According to the United Nations, only 24 of 193 countries had submitted updated National Determined Contributions — their outlined plans to meet specific climate goals — at the start of COP27. The four official primary objectives for this year’s convention were mitigation, adaptation, finance, and collaboration. 




They also talked a lot about loss and damage in relation to developing countries.

“I have noticed that there are a lot of the less-developed and underdeveloped countries that are being very vocal here for good reason,” Francis said. “They want to develop and, you know, they’re scared about the impacts of climate change on their lives and their survival.”

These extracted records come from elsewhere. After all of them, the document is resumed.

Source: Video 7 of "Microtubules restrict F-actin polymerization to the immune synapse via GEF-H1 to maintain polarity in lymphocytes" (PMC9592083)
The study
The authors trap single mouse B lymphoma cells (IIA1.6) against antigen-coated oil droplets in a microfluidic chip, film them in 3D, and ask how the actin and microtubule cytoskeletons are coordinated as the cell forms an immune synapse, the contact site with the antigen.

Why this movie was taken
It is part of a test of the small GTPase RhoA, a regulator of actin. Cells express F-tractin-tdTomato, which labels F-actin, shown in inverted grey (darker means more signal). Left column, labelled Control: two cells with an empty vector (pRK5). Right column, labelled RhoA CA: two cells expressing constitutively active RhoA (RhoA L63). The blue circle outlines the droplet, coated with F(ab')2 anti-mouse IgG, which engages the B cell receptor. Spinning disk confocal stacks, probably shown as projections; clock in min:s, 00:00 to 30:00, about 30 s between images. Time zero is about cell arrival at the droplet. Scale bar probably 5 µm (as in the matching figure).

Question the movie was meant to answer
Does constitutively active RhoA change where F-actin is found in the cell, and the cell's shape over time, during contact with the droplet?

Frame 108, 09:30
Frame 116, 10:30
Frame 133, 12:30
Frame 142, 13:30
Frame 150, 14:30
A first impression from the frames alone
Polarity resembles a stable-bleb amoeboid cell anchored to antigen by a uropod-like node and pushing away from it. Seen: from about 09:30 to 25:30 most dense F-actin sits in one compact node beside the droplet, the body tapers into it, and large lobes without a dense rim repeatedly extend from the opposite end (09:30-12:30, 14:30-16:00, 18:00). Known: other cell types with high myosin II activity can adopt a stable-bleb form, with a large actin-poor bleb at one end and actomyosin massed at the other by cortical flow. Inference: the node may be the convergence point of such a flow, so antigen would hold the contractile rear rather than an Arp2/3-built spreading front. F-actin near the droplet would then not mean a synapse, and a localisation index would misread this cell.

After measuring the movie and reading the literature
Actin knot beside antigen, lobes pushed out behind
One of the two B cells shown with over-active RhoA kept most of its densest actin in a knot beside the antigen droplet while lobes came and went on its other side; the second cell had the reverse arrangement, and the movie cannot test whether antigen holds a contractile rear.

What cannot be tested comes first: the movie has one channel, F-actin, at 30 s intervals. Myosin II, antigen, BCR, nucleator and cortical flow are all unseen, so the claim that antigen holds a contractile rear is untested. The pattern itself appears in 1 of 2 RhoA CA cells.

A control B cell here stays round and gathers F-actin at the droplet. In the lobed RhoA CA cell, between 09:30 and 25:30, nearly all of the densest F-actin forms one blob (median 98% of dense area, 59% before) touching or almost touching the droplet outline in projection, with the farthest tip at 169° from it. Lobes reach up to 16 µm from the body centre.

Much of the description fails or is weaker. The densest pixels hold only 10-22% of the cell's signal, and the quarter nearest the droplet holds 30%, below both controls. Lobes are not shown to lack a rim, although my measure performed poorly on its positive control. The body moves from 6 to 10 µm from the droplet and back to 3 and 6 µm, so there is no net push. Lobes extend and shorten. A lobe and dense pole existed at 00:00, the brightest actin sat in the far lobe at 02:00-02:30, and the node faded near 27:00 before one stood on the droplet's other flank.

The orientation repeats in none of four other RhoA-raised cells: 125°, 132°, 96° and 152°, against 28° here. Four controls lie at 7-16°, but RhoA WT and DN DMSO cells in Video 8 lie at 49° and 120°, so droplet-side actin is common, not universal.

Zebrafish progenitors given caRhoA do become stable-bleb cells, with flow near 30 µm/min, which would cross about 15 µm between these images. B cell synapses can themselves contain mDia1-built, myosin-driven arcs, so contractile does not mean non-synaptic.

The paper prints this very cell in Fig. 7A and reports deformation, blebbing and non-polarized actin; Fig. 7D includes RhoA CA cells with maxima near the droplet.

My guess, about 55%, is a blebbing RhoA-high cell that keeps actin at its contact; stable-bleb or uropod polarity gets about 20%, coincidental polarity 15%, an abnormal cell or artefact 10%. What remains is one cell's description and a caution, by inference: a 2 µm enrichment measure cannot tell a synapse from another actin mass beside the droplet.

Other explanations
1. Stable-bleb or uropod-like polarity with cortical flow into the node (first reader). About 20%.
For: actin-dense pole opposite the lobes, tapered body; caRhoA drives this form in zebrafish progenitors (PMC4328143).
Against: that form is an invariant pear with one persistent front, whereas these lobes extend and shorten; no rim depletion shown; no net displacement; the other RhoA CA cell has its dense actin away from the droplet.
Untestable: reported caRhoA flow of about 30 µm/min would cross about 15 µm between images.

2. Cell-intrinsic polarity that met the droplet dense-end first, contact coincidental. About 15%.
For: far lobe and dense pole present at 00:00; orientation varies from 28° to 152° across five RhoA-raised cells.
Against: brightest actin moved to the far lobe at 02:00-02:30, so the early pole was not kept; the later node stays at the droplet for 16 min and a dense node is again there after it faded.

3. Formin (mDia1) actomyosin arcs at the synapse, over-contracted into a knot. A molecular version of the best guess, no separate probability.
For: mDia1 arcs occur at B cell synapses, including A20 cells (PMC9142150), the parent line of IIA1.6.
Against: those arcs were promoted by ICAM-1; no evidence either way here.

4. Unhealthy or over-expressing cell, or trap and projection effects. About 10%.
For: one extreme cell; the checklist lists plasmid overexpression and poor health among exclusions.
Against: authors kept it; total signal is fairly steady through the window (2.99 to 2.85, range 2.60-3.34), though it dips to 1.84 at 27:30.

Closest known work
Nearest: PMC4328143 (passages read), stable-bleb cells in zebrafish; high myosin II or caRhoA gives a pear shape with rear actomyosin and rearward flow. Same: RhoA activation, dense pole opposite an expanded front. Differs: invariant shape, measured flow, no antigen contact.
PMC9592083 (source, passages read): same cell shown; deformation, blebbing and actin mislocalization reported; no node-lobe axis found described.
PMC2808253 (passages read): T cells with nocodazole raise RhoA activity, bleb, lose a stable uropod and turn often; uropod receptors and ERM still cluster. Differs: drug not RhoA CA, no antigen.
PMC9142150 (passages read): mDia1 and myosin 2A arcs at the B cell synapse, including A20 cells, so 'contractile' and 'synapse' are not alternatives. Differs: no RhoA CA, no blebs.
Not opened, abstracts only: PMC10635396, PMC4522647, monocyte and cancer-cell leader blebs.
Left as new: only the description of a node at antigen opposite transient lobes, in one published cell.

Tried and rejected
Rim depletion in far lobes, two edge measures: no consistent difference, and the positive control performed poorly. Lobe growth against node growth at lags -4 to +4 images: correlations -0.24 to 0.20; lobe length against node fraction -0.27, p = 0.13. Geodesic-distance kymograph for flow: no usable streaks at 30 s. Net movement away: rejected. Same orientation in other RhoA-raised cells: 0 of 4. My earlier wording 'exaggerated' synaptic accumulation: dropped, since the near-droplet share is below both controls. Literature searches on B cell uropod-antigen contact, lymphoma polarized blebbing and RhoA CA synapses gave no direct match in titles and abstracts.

She said that the role of wealthy countries in mitigating the negative effects of climate change was much discussed. Aspen is like a micro study of this concept, with concentrated wealth and fossil-fuel burning activities prevalent in a relatively small area. She said Aspen has the opportunity to effect change because of that position.

“I think that there is a role to be played by philanthropists in wealthy countries in wealthy communities, and people looking to invest (in climate change mitigation) because that could create a lot more momentum and change, faster than what politicians and legislators can do.”

The rewards of investment in climate change mitigation played out on stage with Francis at the Global Warming Mitigation Project press conference on Nov. 8. Jennifer Holgrem — CEO of LanzaTech, a carbon recycling company and a 2018 Keeling Curve Prize laureate — discussed her work with Francis. 

“One of them is LanzaTech,” Francis said, “and they’ve just been announced as a finalist for the Earth Shot prize. And Jennifer from LanzaTech talked about how wonderful it was for the Keeling Curve Prize to recognize and promote the work they were doing.”

Heading back after the convention, she said she is looking forward to continuing her work in climate change mitigation and financially supporting innovators in the field. 

“The responsible thing to do is to take care of the future. And, one of the ways to do it is to not necessarily give to The Global Warming Mitigation Project, but to learn about where they can best invest,” Francis said.